Nebraska has created and expanded two property tax relief programs that are delivered via tax credits. The larger program – designed to offset the cost of school property taxes – is delivered via a refundable income tax credit that individual taxpayers claim at the end of the year. This program has been dogged by inconsistent utilization by taxpayers. In other words, taxpayers are not claiming all the property tax relief that is allocated for them in state appropriations for property tax relief. The cause of this problem is that the tax relief is “taxpayer active,” meaning taxpayers must put in work to figure out how to claim the credit instead of tax relief being delivered to them directly via lower property tax rates. Using the same money to directly reduce school property taxes, as Pillen proposes, would solve this problem.  

Pillen has also proposed a property tax cap that would only allow property tax levies (dollars collected) to grow by a limited amount each year. In other words, the total dollars collected could increase by, for example, 2%. This is important for two reasons. First, it restrains the growth in local tax levies, some of which have seen stupendous increases due to soaring valuations. Second, it guarantees that state funding to reduce property taxes would actually result in dollar-for-dollar decreases in property taxes. 

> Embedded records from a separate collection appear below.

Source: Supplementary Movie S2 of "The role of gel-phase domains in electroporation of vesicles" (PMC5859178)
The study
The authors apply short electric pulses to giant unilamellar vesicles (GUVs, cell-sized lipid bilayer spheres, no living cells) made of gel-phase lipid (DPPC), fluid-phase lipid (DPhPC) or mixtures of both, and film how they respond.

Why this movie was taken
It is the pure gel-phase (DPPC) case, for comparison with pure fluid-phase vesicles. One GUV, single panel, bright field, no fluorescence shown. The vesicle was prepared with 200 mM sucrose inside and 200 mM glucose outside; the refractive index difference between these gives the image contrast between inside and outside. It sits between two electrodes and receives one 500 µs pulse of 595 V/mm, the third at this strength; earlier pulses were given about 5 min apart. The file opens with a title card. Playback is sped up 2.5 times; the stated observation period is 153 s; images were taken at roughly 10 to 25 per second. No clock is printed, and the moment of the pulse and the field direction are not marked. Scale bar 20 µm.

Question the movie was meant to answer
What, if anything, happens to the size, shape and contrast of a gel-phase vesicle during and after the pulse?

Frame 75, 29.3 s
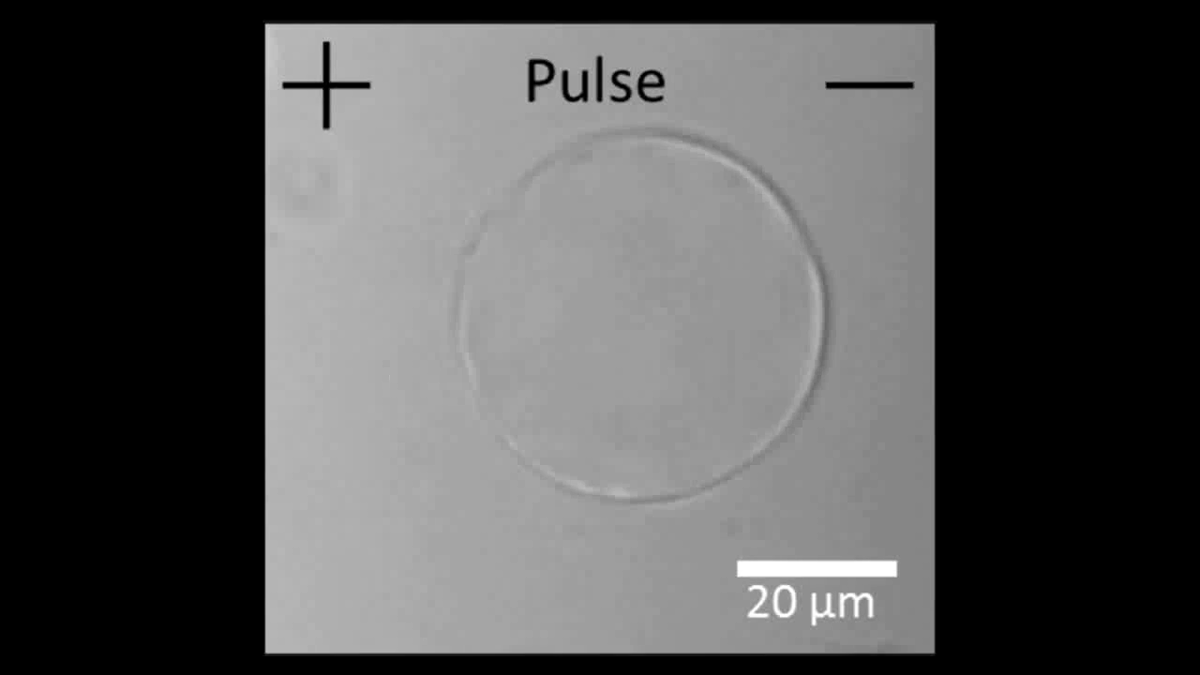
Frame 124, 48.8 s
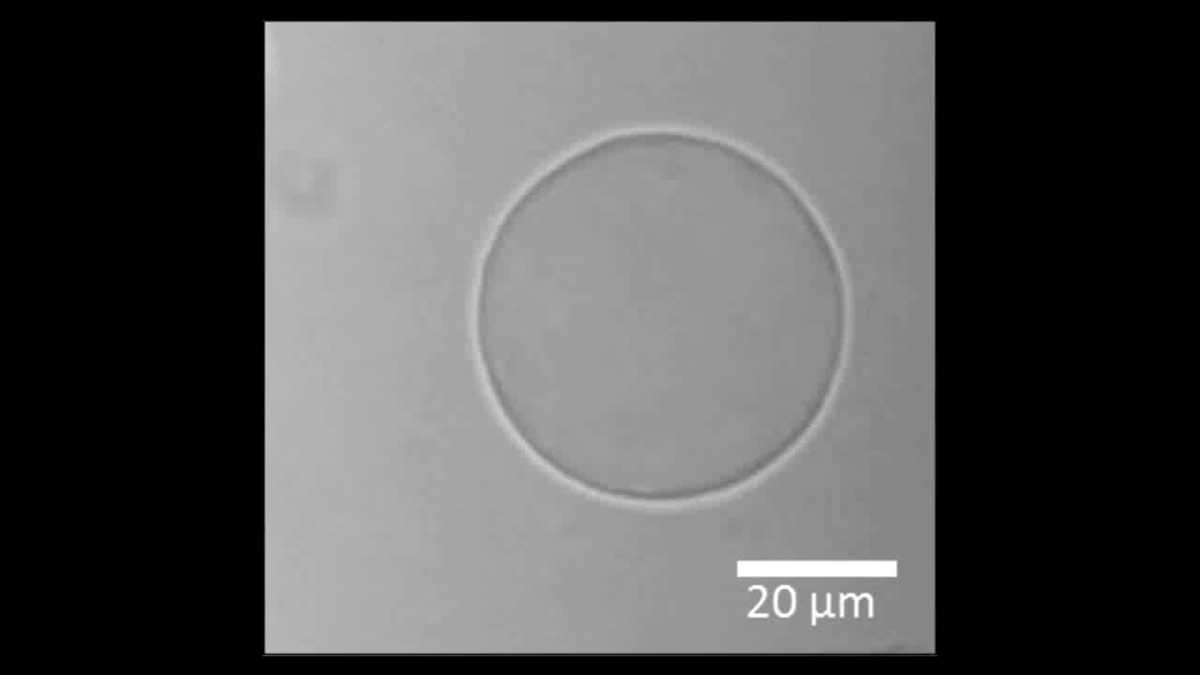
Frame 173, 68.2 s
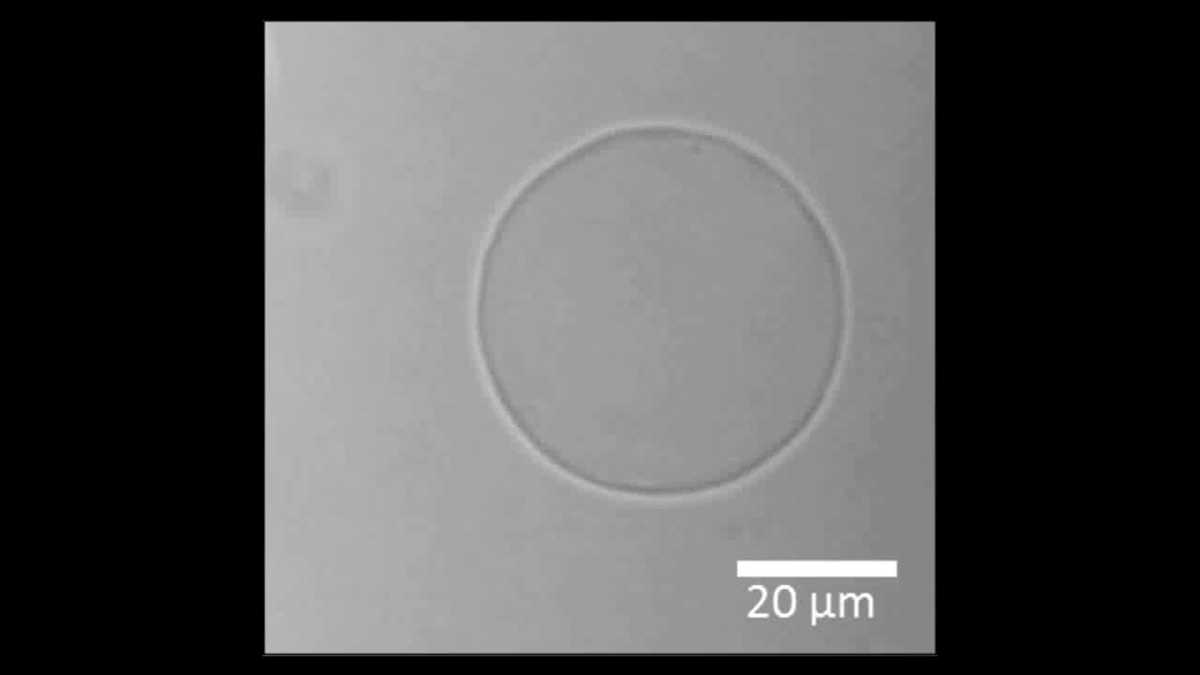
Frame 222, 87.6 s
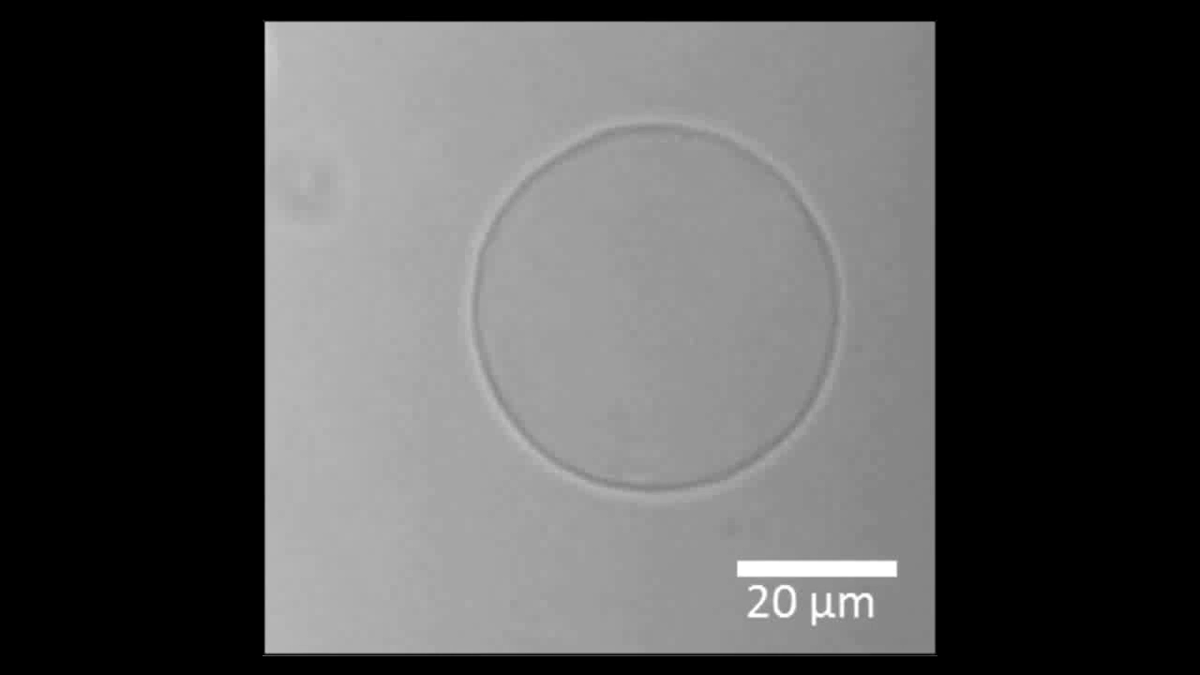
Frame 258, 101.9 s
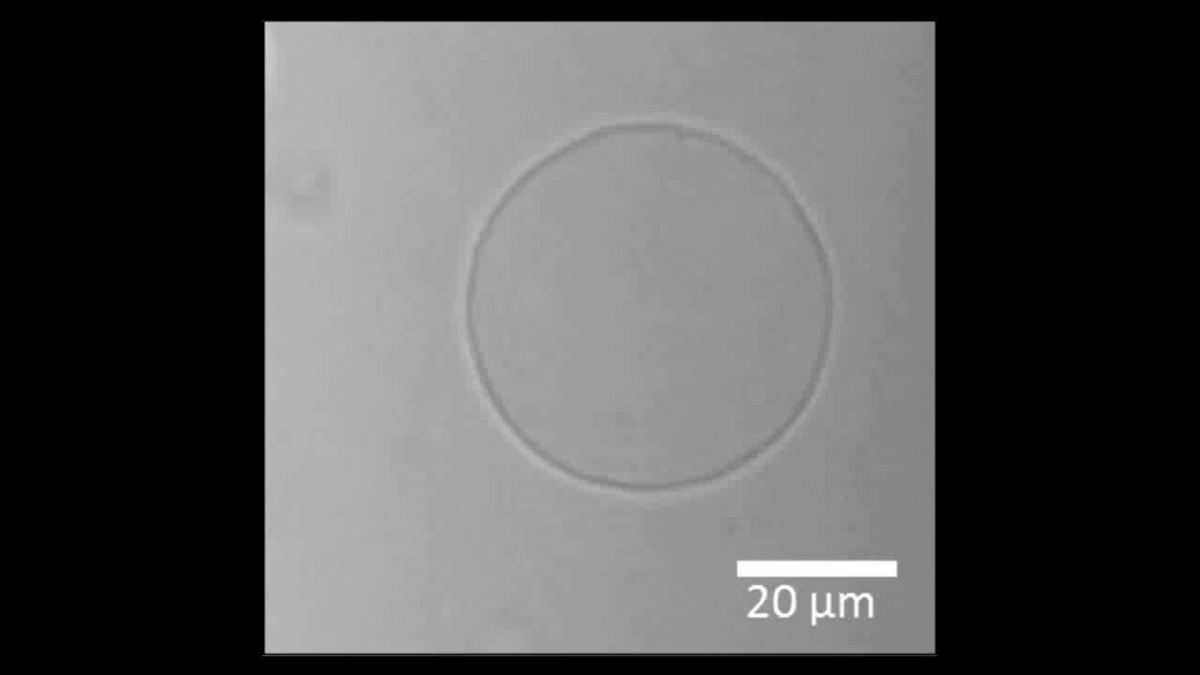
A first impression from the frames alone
A kink that appears with the pulse seems to persist at the same angular position to the end, including across the cut, like a permanent crease in the gel shell. Frames: just before the pulse this part of the rim is smooth at this resolution. At 29.3 and 30.5 s the rim is offset or broken there. A bend remains at about the same angle from the vesicle centre at 34.9 s and around 52 s. At 101.9 s it is a blunt corner, and from 111.8 to 153.0 s the clearest corner is again at about this angle. Angles are by-eye estimates. Known: gel-phase DPPC resists shear and flows very little, so a crease or crack edge should not relax. Inference: the pulse made a plastic hinge or healed crack near the cathode-facing pole. This goes against my note 17, which suggested the shell had turned and brought other facets into view. It also shifts attention from the positive-side kink to the negative-side one.

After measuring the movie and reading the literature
Two corners on pulsed gel vesicle, one older
On one stiff lipid vesicle, the corner facing the negative electrode grew where a faint bend already existed before the electric pulse, while a second corner just below it is first seen after the pulse, and both are found at about the same angles after an unfilmed minute, as the vesicle buckles.

Tests that came out against a simple story, or could not be run, come first. This is one vesicle and one pulse. No unpulsed gel vesicle and no footage of the missing minute exist here, so cause is untested. My own first reading, that the pulse made no crease, was weakened by a later test.

A gel-phase vesicle that is porated and loses volume has too much stiff membrane for its contents and buckles; the authors report this, cite this movie and show the late corner in Figure 2F. The narrower question is whether the pulse stamped a lasting crease on the cathode side.

For the corner the reader named, mostly no. A bend at 8-9 degrees above the axis is there in 15 of 15 pre-pulse frames, in both the dark rim and the bright halo. It is faint: similar values occur in the tail of the fluid control (6% of 196 windows reach 3.5 degrees), so the case rests on repetition. After the pulse it is weaker and sits near 15 degrees. It grows slowly, and after the cut it is a clear corner at 16.5 degrees in 35 of 35 frames. The break seen at the pulse itself is a reversal of bright and dark rim over a cap from -25 to +18 degrees, while the vesicle jumps about 8 um.

For a second corner below the axis, the reader's idea does better. It is absent in 15 of 15 frames before the pulse and present soon after in 14 of 14 dark-rim traces, though in only 5 of 14 bright-halo traces, and in 35 of 35 after the cut. Both late corners lie near the cap's edges (p = 0.033, uncorrected, edges set by eye).

Persistence across the cut is mixed. All five strongest corners match within 10 degrees (p = 0.017, uncorrected), yet the full curvature profile matches no better than rotated versions (0.38-0.40 against 0.50), and the best shape match is at 136 degrees. Through the pulse the pattern is the opposite: the outline matches well (shape r = 0.72), but only 2 of 5 main corners do (p = 0.44).

Elsewhere, S5 (a mixture, not pure gel) holds pole-side corners in 5 of 5 measured frames. Figure S1B shows buckling of another gel vesicle at 600 V/mm, boxed on a field-facing flank.

What remains is modest: permanent buckling is known, and the new part is one vesicle's corner history, with older bends and the pulse both plausible contributors. Unpulsed vesicles, continuous recording and a dye z-stack would decide.

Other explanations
1. Reader's view, this pulse made a lasting crease near the cathode pole: about 0.35 in a weak form (the pulse set the corner pair, mainly the lower one), about 0.12 for the named upper corner alone. For: lower bend absent in 15/15 frames before; the transient cap edges (-25, +18 deg) lie 7.5 and 1.5 deg from late corners (rotation null p = 0.033, cap edges chosen by eye after seeing the data); corner lists match post to pre-cut 4 of 5 (p = 0.047) and across the cut 5 of 5 (p = 0.017). Against: upper bend present before; curvature correlation fails across the cut; none of the p values is corrected.
2. Different facets turned into view during the cut: about 0.3. For: curvature match no better than rotation, best shape match near 136 deg. Against: 5 of 5 corners match without rotation.
3. Optical artefact: very likely for the break in frames 75-80 (contrast reversal); possible for part of the new lower bend, which the bright halo shows in only 5 of 14 frames soon after the pulse; unlikely for the late corners, seen 35 of 35 in both rims and in Fig. 2F.
4. Earlier pulses or facets frozen in on cooling made the pre-pulse bend: cannot be separated.

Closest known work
Nearest opened: PMC5859178. Same vesicle; reports permanent buckling and, in Fig. S1B, buckling on a field-facing flank of another gel GUV at 600 V/mm. Left as new: only the corner history in one vesicle (upper bend before the pulse, lower bend first seen after it).
Knorr et al. (its ref 19, not opened; known through PMC5859178): irreversible cracks and folds in electroporated gel GUVs.
PMC8188222 (opened): keyword search for gel phase and wrinkles found nothing; not a precedent.
PMC12874633 (abstract opening only): simulated buckling of hollow microgel shells; analogous only.
From memory, not found by search: 'Gel phase vesicles buckle into specific shapes'. Searches 22-27, 32, 33 returned no open paper tracking one crease through a pulse; this is a limited search.

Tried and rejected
My first version said that the pulse made no crease and that the contour did not match across the cut. The added tests weakened both: the lower bend is first detected after the pulse, and 5 of 5 corners match across the cut. Those claims are narrowed. Polar fit with wrong centres discarded. Dark-rim trace in frames 75-82 unreliable (rms 1.9-3.9 px). S3 pre-pulse trace failed at debris. S1 debris masked. Codec refresh about every 9-10 frames means frame counts are not independent samples. Cannot be run with these data: unpulsed DPPC controls, the missing minute, z-stacks, reversed polarity, warming above the transition.

Senator Lou Ann Linehan’s LB 1414 contains one version of how to enact a property tax levy cap. It limits how much property tax collections can grow from one year to the next, which provides the key protection needed for homeowners. In addition, Senator von Gillern’s LB 1241 contains an alternative way to achieve the same goal. LB 1241 would require levy rates to fall in order to offset valuation increases. Both are commendable approaches to ensure that property taxes don’t soar when home valuations increase, and they will be further contrasted in Platte Institute’s ongoing writing on this topic. 


Governor Pillen hit a home run on income tax relief in his first year. The changes to individual and corporate income taxes were years in the making and have transformed Nebraska’s competitive tax landscape. 

Property tax reform is the obvious next step, and Pillen’s outlined solutions generally drive Nebraska in the correct direction. In a follow-up blog, Platte Institute will consider the trade-offs for Pillen’s pathway to achieve a 40% property tax reduction, and offer alternative routes that result in better tax efficiency and enhanced competitiveness.